Namun berdasarkan penelusuran, tidak ditemukan satu pun laporan kredibel dari media atau otoritas setempat yang membenarkan peristiwa pembakaran SPBU akibat protes kebijakan tersebut. Foto yang digunakan sangat mungkin berasal dari insiden lain yang tidak terkait. Polri dan Pertamina tidak mengeluarkan pernyataan resmi mengenai kejadian itu. Dengan demikian, klaim ini adalah disinformasi yang sengaja menciptakan keresahan di tengah masyarakat yang memang sedang mendiskusikan aturan baru terkait pajak kendaraan. Publik harus waspada terhadap konten yang memanipulasi emosi tanpa bukti sahih.
4. Satir “Kompos.corn”: Raffi Ahmad Rekomendasikan Lala Jadi Wakil Kepala BGN
Sebuah tangkapan layar artikel berjudul "Benar, saya merekomendasikan Lala menjadi wakil kepala BGN kepada Pak Prabowo..." menyebar pada 6 Juli 2026. Artikel tersebut mencantumkan logo "Kompos.corn" yang sepintas mirip Kompas.com, dan di pojok kiri atas terdapat label "Timpa Teks". Akun penyebar menambahkan narasi bahwa Raffi Ahmad angkat bicara soal Mbak Lala yang diisukan menjadi Wakil Kepala Badan Gizi Nasional (BGN).

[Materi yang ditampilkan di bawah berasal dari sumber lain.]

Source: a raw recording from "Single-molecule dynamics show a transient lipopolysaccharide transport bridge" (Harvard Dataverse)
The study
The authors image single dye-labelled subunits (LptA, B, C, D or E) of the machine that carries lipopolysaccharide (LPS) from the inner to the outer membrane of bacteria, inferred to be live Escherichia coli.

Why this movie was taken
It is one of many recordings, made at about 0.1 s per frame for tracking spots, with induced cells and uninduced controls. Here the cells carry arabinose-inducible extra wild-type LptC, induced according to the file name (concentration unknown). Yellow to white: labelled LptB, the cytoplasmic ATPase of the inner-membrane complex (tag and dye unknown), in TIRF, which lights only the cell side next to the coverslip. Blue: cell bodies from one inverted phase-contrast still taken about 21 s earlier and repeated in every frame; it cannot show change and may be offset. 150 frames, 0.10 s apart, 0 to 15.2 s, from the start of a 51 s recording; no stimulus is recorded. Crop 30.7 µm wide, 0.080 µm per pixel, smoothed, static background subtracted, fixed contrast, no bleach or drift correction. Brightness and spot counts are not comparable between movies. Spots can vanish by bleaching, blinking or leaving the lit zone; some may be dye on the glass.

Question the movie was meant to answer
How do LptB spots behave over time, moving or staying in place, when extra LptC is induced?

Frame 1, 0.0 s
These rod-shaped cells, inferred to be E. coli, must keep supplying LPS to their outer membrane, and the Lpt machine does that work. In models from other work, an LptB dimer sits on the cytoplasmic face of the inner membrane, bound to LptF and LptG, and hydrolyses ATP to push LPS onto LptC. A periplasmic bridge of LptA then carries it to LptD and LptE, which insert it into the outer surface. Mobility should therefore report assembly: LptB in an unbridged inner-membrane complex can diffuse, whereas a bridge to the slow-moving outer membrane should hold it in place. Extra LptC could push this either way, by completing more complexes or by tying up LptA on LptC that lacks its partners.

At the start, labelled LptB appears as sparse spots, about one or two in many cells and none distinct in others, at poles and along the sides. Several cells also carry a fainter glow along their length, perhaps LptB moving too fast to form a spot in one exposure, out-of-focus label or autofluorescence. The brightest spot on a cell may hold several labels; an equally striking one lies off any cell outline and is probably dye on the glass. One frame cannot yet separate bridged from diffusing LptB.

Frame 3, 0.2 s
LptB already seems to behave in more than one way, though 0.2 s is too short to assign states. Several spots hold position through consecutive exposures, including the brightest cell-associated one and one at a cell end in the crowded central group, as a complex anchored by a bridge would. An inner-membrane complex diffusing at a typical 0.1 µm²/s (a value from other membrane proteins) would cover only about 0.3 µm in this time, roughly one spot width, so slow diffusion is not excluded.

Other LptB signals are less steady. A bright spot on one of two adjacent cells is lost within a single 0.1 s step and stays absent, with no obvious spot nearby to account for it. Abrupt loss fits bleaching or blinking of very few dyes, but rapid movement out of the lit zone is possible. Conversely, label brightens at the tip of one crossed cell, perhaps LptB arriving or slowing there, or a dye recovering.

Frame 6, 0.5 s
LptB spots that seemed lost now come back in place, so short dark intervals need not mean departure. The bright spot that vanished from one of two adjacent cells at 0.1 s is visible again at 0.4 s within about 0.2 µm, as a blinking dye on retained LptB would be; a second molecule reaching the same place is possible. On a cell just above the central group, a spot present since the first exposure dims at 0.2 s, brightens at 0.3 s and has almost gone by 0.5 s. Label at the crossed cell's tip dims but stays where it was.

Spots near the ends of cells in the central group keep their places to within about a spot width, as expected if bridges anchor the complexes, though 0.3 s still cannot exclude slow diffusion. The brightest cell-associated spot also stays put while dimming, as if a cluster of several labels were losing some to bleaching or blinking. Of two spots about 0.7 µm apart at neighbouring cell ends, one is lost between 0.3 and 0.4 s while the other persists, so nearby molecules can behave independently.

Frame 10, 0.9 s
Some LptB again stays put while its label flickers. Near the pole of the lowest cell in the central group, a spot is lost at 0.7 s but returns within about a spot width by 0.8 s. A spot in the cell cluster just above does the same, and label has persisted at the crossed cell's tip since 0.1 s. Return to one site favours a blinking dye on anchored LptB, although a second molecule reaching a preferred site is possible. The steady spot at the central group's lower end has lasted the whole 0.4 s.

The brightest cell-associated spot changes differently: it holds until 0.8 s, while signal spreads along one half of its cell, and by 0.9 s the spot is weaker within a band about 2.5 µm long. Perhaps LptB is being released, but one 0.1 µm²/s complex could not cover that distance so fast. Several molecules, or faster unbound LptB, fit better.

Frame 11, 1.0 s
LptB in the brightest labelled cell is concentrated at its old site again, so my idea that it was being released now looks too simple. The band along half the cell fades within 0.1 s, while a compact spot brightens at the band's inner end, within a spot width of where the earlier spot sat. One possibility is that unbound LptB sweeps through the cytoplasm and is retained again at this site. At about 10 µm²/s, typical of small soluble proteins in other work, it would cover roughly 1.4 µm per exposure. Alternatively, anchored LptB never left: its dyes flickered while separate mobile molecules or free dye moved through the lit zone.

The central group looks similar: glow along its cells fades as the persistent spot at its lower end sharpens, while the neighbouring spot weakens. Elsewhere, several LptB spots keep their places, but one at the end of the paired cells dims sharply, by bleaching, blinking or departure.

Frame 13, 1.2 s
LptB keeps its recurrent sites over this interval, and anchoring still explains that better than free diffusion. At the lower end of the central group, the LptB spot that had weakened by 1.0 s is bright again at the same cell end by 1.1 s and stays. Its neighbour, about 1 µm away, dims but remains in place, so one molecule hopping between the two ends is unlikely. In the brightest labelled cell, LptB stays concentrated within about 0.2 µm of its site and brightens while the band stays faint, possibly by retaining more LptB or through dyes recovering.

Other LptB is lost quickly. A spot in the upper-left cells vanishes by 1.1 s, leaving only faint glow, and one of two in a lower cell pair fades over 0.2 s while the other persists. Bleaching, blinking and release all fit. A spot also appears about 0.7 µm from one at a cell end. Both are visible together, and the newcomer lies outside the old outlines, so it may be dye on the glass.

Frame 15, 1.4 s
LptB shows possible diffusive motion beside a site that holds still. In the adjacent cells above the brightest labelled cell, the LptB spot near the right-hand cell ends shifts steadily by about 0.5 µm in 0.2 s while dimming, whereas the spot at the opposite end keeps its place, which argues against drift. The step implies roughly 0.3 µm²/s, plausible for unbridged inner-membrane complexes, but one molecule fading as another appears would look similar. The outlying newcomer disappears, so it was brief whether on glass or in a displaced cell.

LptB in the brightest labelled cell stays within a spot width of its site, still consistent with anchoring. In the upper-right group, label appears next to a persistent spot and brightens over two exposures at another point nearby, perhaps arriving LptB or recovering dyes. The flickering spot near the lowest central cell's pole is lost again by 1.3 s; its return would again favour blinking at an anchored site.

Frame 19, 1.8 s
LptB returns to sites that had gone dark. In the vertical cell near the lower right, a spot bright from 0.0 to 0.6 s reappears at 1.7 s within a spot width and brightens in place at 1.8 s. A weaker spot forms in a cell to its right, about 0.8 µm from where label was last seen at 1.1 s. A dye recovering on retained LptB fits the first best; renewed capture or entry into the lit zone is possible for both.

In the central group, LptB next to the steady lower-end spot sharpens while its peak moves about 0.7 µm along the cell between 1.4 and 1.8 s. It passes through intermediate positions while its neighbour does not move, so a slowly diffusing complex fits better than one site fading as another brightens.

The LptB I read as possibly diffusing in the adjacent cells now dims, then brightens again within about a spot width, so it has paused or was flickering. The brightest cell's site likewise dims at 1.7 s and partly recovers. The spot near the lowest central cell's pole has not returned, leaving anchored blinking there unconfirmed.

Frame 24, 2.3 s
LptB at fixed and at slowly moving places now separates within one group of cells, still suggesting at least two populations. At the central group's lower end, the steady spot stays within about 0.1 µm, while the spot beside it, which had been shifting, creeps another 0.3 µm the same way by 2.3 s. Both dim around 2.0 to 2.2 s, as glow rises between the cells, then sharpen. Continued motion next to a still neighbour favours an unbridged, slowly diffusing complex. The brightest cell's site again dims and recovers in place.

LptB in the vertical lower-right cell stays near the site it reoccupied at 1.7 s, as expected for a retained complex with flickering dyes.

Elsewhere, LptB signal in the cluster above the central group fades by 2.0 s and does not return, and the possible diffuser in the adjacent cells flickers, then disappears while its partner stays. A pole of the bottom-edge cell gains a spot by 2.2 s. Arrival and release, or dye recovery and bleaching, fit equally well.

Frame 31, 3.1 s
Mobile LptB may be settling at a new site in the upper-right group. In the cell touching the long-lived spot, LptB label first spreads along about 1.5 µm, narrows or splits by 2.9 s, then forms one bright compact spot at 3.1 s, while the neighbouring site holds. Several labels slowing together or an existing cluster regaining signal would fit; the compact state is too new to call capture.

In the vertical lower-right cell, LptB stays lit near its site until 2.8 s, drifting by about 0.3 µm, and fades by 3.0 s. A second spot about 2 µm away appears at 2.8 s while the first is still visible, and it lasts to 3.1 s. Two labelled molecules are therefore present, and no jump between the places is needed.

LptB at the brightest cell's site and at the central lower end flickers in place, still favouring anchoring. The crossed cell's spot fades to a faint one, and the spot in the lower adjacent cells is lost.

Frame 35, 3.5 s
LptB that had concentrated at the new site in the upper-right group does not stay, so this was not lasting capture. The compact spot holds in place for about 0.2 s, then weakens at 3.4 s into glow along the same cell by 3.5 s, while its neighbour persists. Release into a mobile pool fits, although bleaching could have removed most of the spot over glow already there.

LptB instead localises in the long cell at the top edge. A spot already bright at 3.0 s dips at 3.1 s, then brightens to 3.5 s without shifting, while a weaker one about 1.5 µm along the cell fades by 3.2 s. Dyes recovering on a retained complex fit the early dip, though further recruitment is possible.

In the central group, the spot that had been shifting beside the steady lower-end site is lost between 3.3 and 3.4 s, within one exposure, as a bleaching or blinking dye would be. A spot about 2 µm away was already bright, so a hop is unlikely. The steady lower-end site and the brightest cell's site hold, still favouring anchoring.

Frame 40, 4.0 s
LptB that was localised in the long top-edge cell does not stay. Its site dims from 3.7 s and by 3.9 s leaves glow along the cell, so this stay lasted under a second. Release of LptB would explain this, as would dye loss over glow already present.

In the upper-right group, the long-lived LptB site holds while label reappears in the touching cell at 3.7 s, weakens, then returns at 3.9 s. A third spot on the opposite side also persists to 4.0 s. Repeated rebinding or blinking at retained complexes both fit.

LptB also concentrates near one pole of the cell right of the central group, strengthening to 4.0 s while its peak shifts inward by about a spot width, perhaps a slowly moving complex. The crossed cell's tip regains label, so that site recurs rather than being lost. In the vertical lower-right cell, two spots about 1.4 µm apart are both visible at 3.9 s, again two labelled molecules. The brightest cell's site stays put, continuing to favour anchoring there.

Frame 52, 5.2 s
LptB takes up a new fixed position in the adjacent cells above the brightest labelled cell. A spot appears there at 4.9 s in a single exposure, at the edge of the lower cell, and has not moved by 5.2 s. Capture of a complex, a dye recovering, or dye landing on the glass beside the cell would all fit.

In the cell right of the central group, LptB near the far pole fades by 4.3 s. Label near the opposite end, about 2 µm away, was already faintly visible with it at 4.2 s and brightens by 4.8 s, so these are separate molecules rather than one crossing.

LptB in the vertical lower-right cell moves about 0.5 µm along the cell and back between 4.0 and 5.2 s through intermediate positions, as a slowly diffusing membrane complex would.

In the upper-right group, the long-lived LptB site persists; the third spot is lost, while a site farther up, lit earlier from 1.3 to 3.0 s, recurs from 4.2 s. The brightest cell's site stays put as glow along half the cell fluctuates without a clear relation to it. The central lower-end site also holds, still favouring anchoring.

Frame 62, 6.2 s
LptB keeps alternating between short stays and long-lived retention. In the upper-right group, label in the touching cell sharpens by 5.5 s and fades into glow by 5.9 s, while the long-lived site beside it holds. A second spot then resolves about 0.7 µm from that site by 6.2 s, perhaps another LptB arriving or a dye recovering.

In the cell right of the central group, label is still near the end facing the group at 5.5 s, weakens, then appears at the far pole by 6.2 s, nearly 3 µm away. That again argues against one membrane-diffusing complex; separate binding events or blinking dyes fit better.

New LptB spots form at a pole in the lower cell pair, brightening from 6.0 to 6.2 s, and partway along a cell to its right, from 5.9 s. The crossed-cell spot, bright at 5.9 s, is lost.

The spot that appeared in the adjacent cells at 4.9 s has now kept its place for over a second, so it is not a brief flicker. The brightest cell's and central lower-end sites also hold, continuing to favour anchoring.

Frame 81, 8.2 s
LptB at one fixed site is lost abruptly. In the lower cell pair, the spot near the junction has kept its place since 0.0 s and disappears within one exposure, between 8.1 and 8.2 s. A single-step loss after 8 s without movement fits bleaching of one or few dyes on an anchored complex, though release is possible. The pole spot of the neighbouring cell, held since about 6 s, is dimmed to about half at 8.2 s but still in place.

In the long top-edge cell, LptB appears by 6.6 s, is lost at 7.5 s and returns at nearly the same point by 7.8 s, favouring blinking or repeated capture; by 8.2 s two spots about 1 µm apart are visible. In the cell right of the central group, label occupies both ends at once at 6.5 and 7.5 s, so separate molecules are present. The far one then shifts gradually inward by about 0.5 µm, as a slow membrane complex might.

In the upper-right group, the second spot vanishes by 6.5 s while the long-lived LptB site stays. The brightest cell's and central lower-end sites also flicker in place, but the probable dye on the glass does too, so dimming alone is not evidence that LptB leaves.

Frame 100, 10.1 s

Faktanya, artikel asli di Kompas.com pada 24 Juni 2026 berjudul "RANS Raffi Ahmad Siap IPO, Ada Nama Kaesang Pangarep dan Dony Oskaria di Daftar Pemegang Saham", tidak memuat sama sekali pernyataan tentang Lala. Situs "Timpa Teks" memang dikenal sebagai platform pembuat konten satire atau parodi. Tidak ada pernyataan resmi dari Raffi Ahmad maupun Presiden mengenai rekomendasi tersebut. Ini adalah contoh nyata bagaimana konten satire dapat disalahartikan sebagai berita benar dan memicu kebingunan publik. Verifikasi terhadap nama domain dan label satire sangat krusial.
Kesimpulan
Keempat klaim di atas secara tegas dibantah oleh fakta dan verifikasi. Hoaks bantuan dana Kemenkeu memanipulasi foto acara resmi kenegaraan. Klaim transportasi BPJS adalah informasi palsu berulang yang tidak didukung regulasi. Isu SPBU terbakar tidak berdasar pada insiden nyata dan hanya memancing emosi. Satir Raffi Ahmad disalahpahami sebagai berita sungguhan. Masyarakat wajib kritis dan selalu memeriksa kebenaran informasi melalui sumber resmi sebelum membagikannya. Tim Cek Fakta independen seperti Liputan6.com dan Tirto.id terus berkomitmen meluruskan informasi keliru demi literasi digital yang lebih sehat.